Nigeria : de nombreux peuls assassinés pour soupçons de collusion avec les jihadistes


Des groupes d'autodéfense du centre-nord du Nigeria ont tué des dizaines, voire des centaines, d'éleveurs de l'ethnie peule ces dernières semaines, les accusant de complicité avec les jihadistes actifs dans cette région, ont affirmé lundi plusieurs sources à l'AFP.

Au Nigeria, alors que la croissance démographique et le changement climatique ont réduit les terres agricoles et les voies de transhumance, les éleveurs itinérants - souvent peuls - et les agriculteurs sédentaires s'affrontent régulièrement depuis des années pour le contrôle des terres, causant parfois la mort de centaines de personnes, toutes origines ethniques confondues.

Les gangs criminels appelés "bandits" au Nigeria, ainsi que les groupes jihadistes actifs en Afrique de l'Ouest plus largement, ont souvent recruté des peuls (Fulani) dans leurs rangs, provoquant des attaques en représailles contre les peuls en général.

Selon des informations de l'AFP, ces dernières semaines, des milices d'autodéfense issues des ethnies Kambari et Bargawa, principalement des agriculteurs, ont pillé des campements d'éleveurs peuls dans le district d'Agwara, dans l'État du Niger, tuant des bergers, volant leur bétail et détruisant leurs habitations.

Ces raids dans l'État du Niger ont fait suite à une vague d'enlèvements attribués à des jihadistes du groupe Lakurawa, que les milices accusaient les éleveurs d'aider, ont expliqué ces sources.

"D'après les témoignages que nous recueillons auprès de la population locale, environ 700 éleveurs peuls auraient été tués lors de ces attaques", a déclaré à l'AFP une source anonyme de l'ONU qui suit la situation.

"Il est évident que ces meurtres visent à chasser les éleveurs peuls de la région", a ajouté cette source, s'inquiétant d'éventuelles représailles de la part des éleveurs, qui ont fui vers le district de Yauri, dans l'État voisin de Kebbi.

L'AFP n'a pas pu vérifier ces chiffres de manière indépendante.

La police n'a pas répondu à une demande de commentaires.

Un travailleur dans l'humanitaire a confirmé l'intensification des attaques de milices contre les campements peuls ces deux dernières semaines, "faisant irruption dans les communautés à moto, tirant et tailladant quiconque à vue".

"Les miliciens ont déclaré que les Peuls faisaient partie des Lakurawa qui terrorisent la population", a ajouté cette source humanitaire.

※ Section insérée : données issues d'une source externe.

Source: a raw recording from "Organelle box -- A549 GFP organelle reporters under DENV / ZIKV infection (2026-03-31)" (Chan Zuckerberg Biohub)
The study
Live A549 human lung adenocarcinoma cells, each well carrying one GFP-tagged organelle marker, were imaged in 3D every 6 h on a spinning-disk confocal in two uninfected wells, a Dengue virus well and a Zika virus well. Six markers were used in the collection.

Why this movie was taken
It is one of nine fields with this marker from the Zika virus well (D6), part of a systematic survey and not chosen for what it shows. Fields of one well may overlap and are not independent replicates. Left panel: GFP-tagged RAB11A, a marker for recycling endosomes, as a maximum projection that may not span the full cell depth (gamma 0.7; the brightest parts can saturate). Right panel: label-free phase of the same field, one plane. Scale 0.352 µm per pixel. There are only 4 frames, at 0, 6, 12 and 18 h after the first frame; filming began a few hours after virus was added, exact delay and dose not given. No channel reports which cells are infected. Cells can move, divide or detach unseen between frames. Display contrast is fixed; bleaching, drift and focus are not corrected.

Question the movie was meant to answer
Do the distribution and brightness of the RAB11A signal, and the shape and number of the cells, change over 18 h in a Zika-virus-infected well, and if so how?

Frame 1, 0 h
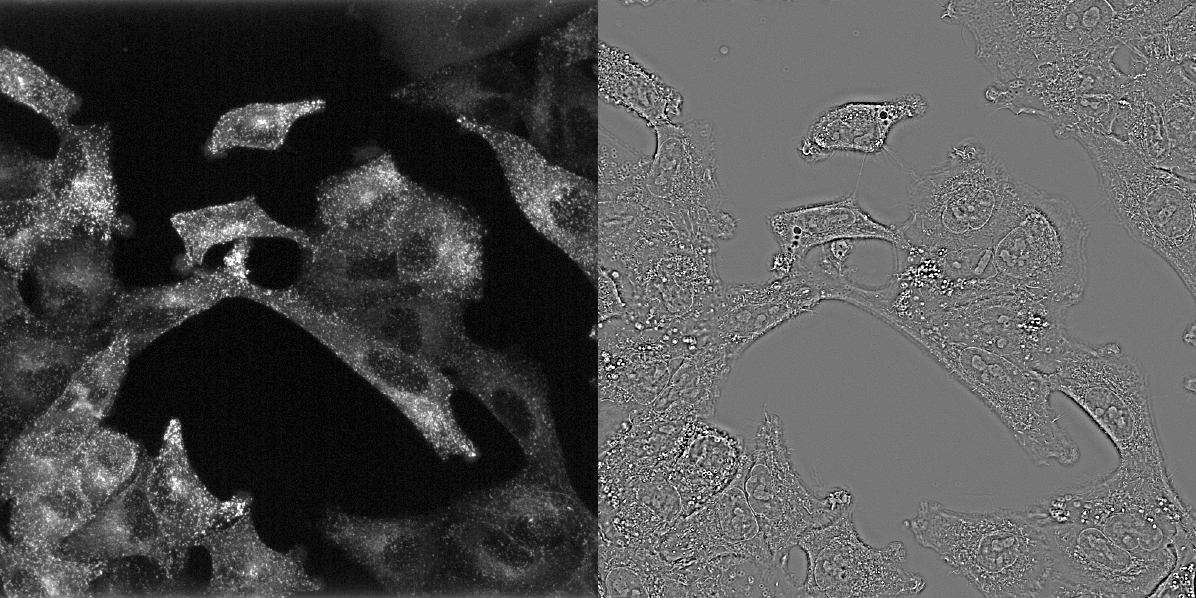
These A549 lung epithelial cells are sorting internalised membrane proteins through RAB11A-positive recycling endosomes. RAB11A is a small GTPase that, when GTP-bound, recruits effectors linking these carriers to motors. In other cells, the carriers gather near the centrosome and move along microtubules and actin to return receptors and integrins to the surface, supporting adhesion and migration. Zika virus replicates on remodelled ER and leaves through the secretory pathway, so the experiment asks whether infection eventually disturbs this neighbouring traffic or the cells themselves.

For now the recycling system looks dispersed and intact. Fine RAB11A puncta fill the cytoplasm around dark nuclei, and several cells, both the isolated one and some in the islands, also hold a brighter juxtanuclear cluster that is probably the pericentrosomal recycling compartment. Puncta crowd into several tips and free margins, consistent with delivery to protrusions, although local thickness also raises a projected signal. Brightness differs greatly between neighbours, probably largely from uneven marker expression; it cannot identify infected cells.

Most cells are flat and attached, in islands around open gaps that take up about a third of the field, with thin strands linking the isolated cell to its neighbours. Some hold dense granules or vacuole-like bodies, but widespread rounding is absent. Since virus was added hours earlier, this is an early baseline rather than an uninfected state.

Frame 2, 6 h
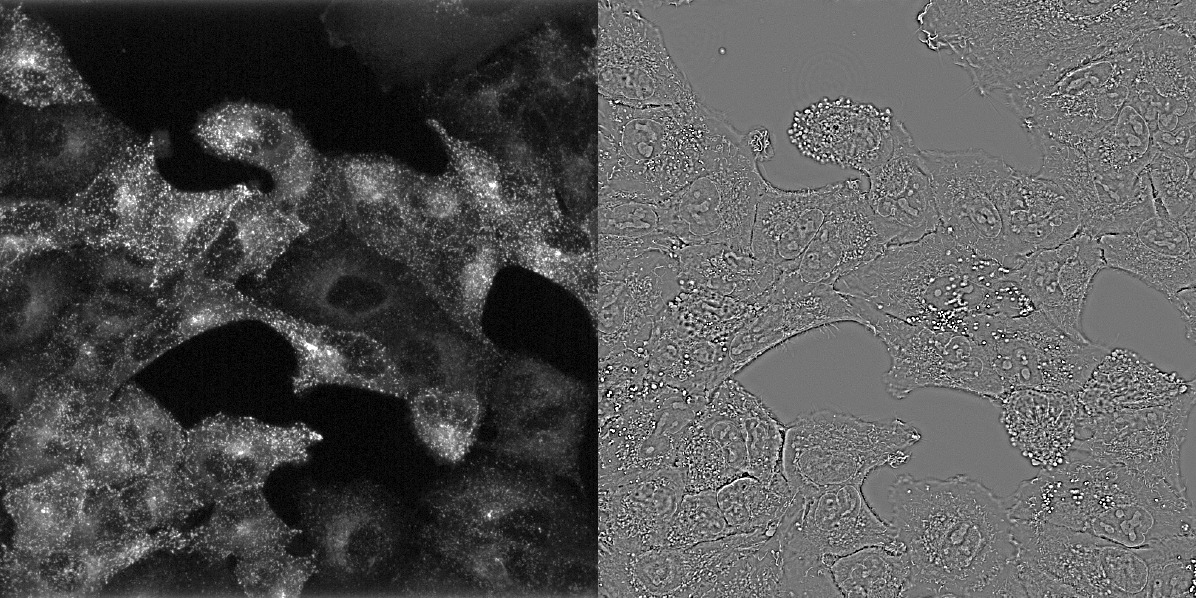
The epithelial cells are spreading and migrating into the open spaces, so the islands have joined into a more continuous sheet: open area falls from about a third of the field to about a sixth, and the central gap has shrunk. The nuclei that can be counted by eye rise from roughly 30 to just over 40, probably too many for division alone in 6 h, so cells entering the field must add to spreading and unseen divisions. The smooth, concave edge of the remaining gap suggests a margin under tension, probably from actomyosin.

Recycling endosomes remain abundant and dispersed through this rearrangement. Compact juxtanuclear RAB11A clusters are about as common as at 0 h, so the probable pericentrosomal compartment is kept rather than newly formed, and puncta still crowd one protrusion tip at the gap. Dim neighbours persist, so there is no uniform rise or loss of signal.

Three cells at free margins have become compact and granular, their edges studded with refractile beads about 2 µm across, probably small surface blebs or rounded protrusions. Two of them keep bright punctate RAB11A and the third is dim. They could be stressed, infected or partly retracted; nothing here separates these. Most cells stay flat and attached, so widespread cytopathic damage is not evident.

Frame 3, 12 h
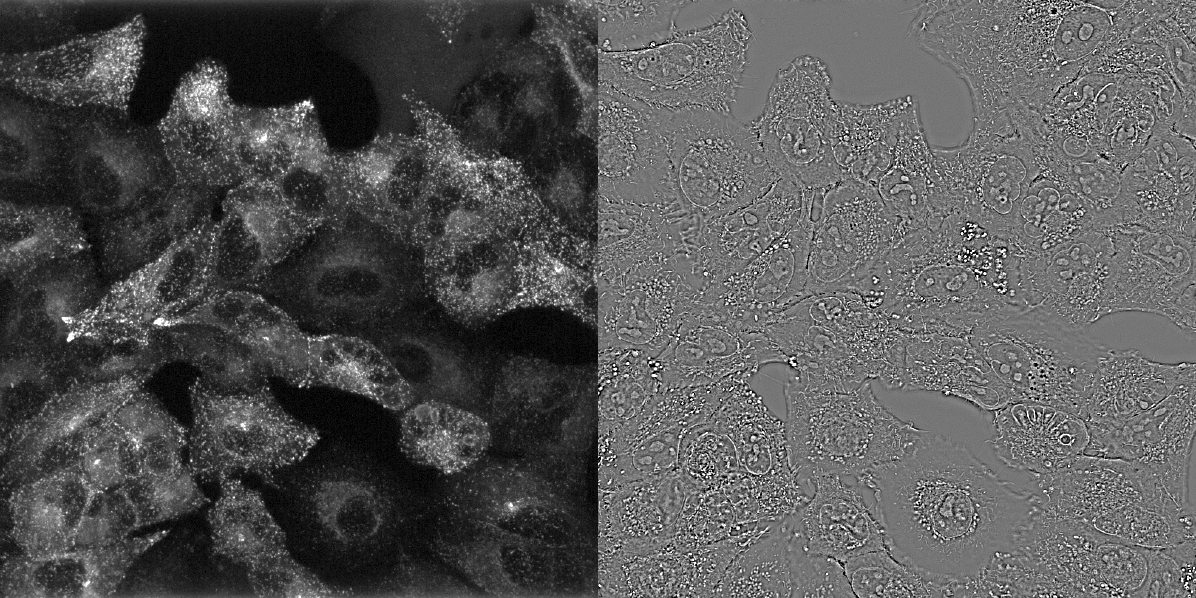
The epithelial cells keep spreading and crawling into open space, closing the sheet further: only about 6% of the field is still open, the central gap is now a small hole and a narrow slit, and a very flat, weakly RAB11A-positive cell covers much of the lower opening. This takes working adhesion and actin, so most cells still seem healthy, whether infected or not.

Where the curled, beaded cell sat at the upper margin, flatter cells with clear nuclei now advance, and the beaded cell by the right-hand gap also seems to have flattened. If these are the same cells, their compact state was reversible, which weakens the reading of them as dying. The third compact cell, by the slit, persists: it has lost its rim of beads, but clear radial ridges or elongated vacuoles now stand out inside it, with RAB11A puncta around dark spaces. Zika can cause vacuolation in other cells, but nothing here identifies infection.

Recycling endosomes stay punctate, with juxtanuclear clusters in several cells. Intense RAB11A now packs two tapered tips of elongated cells, perhaps carriers concentrating in extending or retracting processes. Neighbours do not share this, so no sheet-wide redistribution is evident.

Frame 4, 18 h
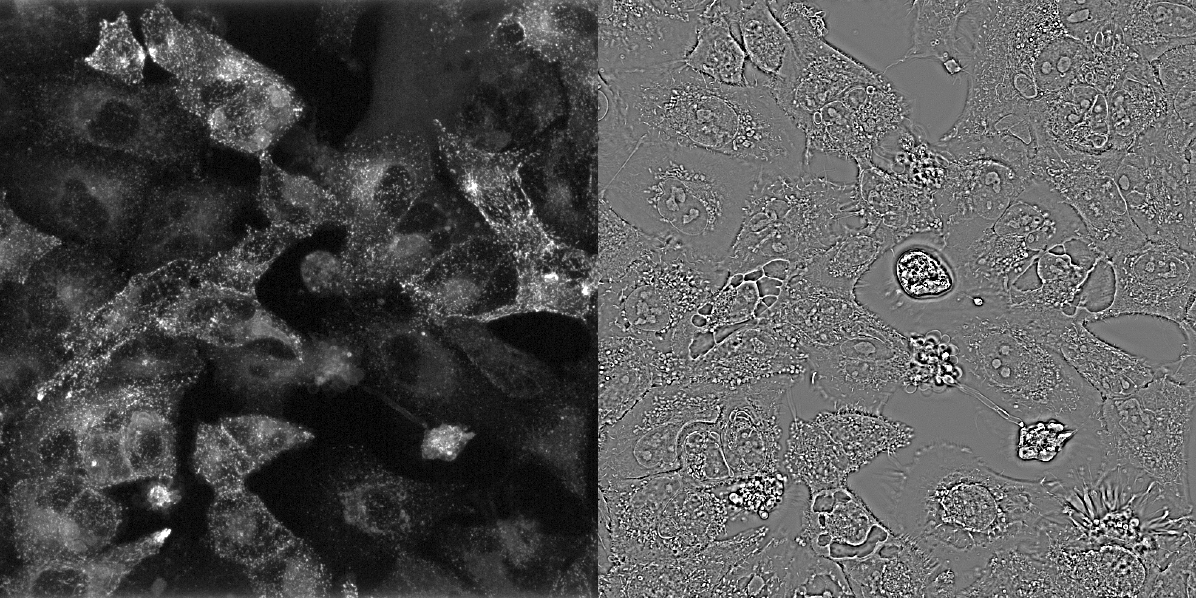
Several epithelial cells have now collapsed, and the sheet stops closing: the upper opening still narrows, but new spaces open where cells have shrunk. A rounded cell about 20 µm across sits in a new central gap where a flat, weakly RAB11A-positive cell lay at 12 h, probably that same cell detaching, although mitotic rounding is possible. Elsewhere, cells have become clusters of blebs, suggesting apoptosis-like contraction, and one lower cell is fringed with probable retraction fibres. The compact cell by the slit has probably shrunk into the knobbly, tethered body there, and its bright elongated neighbour is gone, with the bleb cluster at the tether's other end probably its remains. Large clear compartments, some over 10 µm long, now ring the nuclei of several attached cells.

RAB11A stays punctate in most spread cells, so recycling endosomes have not dispersed across the sheet, but in elongated cells at the upper right puncta give way to streaks and edge lines. Several collapsed cells show hazier signal, perhaps from disrupted endosomes or simply greater thickness. Mean signal in covered areas drops by about 4 to 12%, depending on how cells are outlined, partly because bright cells have shrunk.

Three uninfected fields keep closing to 18 h with only isolated blebbing or rounded cells, so this collapse exceeds that background. In other work A549 cells given Zika virus began rounding about a day after infection (PMC9431523), and Zika causes ER-derived vacuoles (PMC6971992). A late cytopathic effect is therefore plausible, but no marker shows which cells are infected.

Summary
A549 cells sort internalised membrane proteins through RAB11A-positive recycling endosomes, which in other cells return receptors and integrins to the surface and so support spreading and migration. At 0 h the cells formed islands around open gaps, with RAB11A puncta dispersed through the cytoplasm, crowded at some tips and, in several cells, gathered in a juxtanuclear cluster, probably the pericentrosomal recycling compartment. By 6 h the islands had joined, while three cells at free margins had become compact and beaded. By 12 h the central gap was nearly closed and two of those three seemed to have flattened, so adhesion and motility were still working in most cells. Between 12 and 18 h several cells collapsed: one rounded up, others became blebbed clusters, one was fringed with probable retraction fibres, and large clear compartments appeared around the nuclei of attached cells. Most remaining cells stayed spread and kept punctate RAB11A. Three uninfected fields showed only isolated blebbing or rounded cells, so Zika injury is plausible, but the movie does not show its cause.

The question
Partly. Cell shape changes clearly: cells spread and merge from 0 to 12 h, then a minority round, bleb or retract at 18 h. Open area falls from about 33% to 16% to 6% of the field, then stops falling as new spaces offset further closure. Visible nuclei rise from roughly 30 at 0 h to about 45 at 12 h by eye, through entry as well as possible division, so births and deaths cannot be counted. RAB11A distribution shifts only locally: juxtanuclear clusters persist throughout, two tips become very dense at 12 h, streaks and edge lines appear at 18 h, and signal is hazier in several collapsed cells. Mean RAB11A signal in covered areas falls by about 16 to 21% over 18 h, against changes of +8 to -11% in three uninfected fields and -2 to -15% in two other Zika fields. That modest dimming is steepest here but overlaps between wells, and flattening, expression differences and which cells occupy the field could explain it. Two other fields of the same Zika well also hold rounded, blebbing or vacuolated cells at 18 h, but they are not independent, and the uninfected fields opened were mostly sparser at the start. A549 cells elsewhere round from about 24 h after a high Zika dose (PMC9431523), yet wild-type A549 cells kept their confluency for six days after a low dose (PMC7349056). Without the dose, replicate wells or an infection marker, no change can be assigned to Zika.

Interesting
First, between 12 and 18 h RAB11A in elongated cells at the upper right changes from fine puncta to streaks and lines along the borders. Recycling carriers may be becoming tubular, or docking at contacts or retracting edges, though thin margins could simply outline them. An uninfected field also shows fine RAB11A filaments at 18 h, so the pattern is not specific to the Zika well. Confidence is moderate for the pattern and low for the cause. Staining E-cadherin and integrin, with faster live imaging, would test it.

Second, large clear compartments accompany the late collapse. They ring nuclei, mostly inside single cell outlines, and RAB11A is dark over the largest, which favours swollen vacuoles; Zika makes ER-derived vacuoles in other cells (PMC6971992). Elsewhere puncta overlie them, so spaces opened by retracting neighbours remain possible. Similar compartments appear in two other Zika fields at 18 h but were not evident in three uninfected ones. Confidence that they are vacuoles is low to moderate. Fluid-phase dextran, a membrane dye, an ER marker and viral envelope staining would separate these.

Third, collapse seems to involve both weak and bright RAB11A cells: the rounded cell probably came from a weak one, the tethered body and the bleb cluster joined to it from two brighter ones. Marker overexpression is then unlikely to be the only cause. Confidence is low, because identities were inferred across 6 h gaps. Minute-scale tracking with caspase and infection reporters would test it.

Dans des vidéos visionnées par l'AFP, on peut voir une victime dont le visage a été arraché par une explosion et une autre présentant une profonde blessure à la machette, toutes deux soignées à l'hôpital.

Mercredi dernier, des miliciens ont tué des habitants peuls dans la ville d'Agwara, a déclaré Farouk Ardo, le chef peul local.

Son récit a été confirmé par la source humanitaire.

M. Ardo a estimé le nombre de morts au cours des deux derniers mois à "environ 1.000".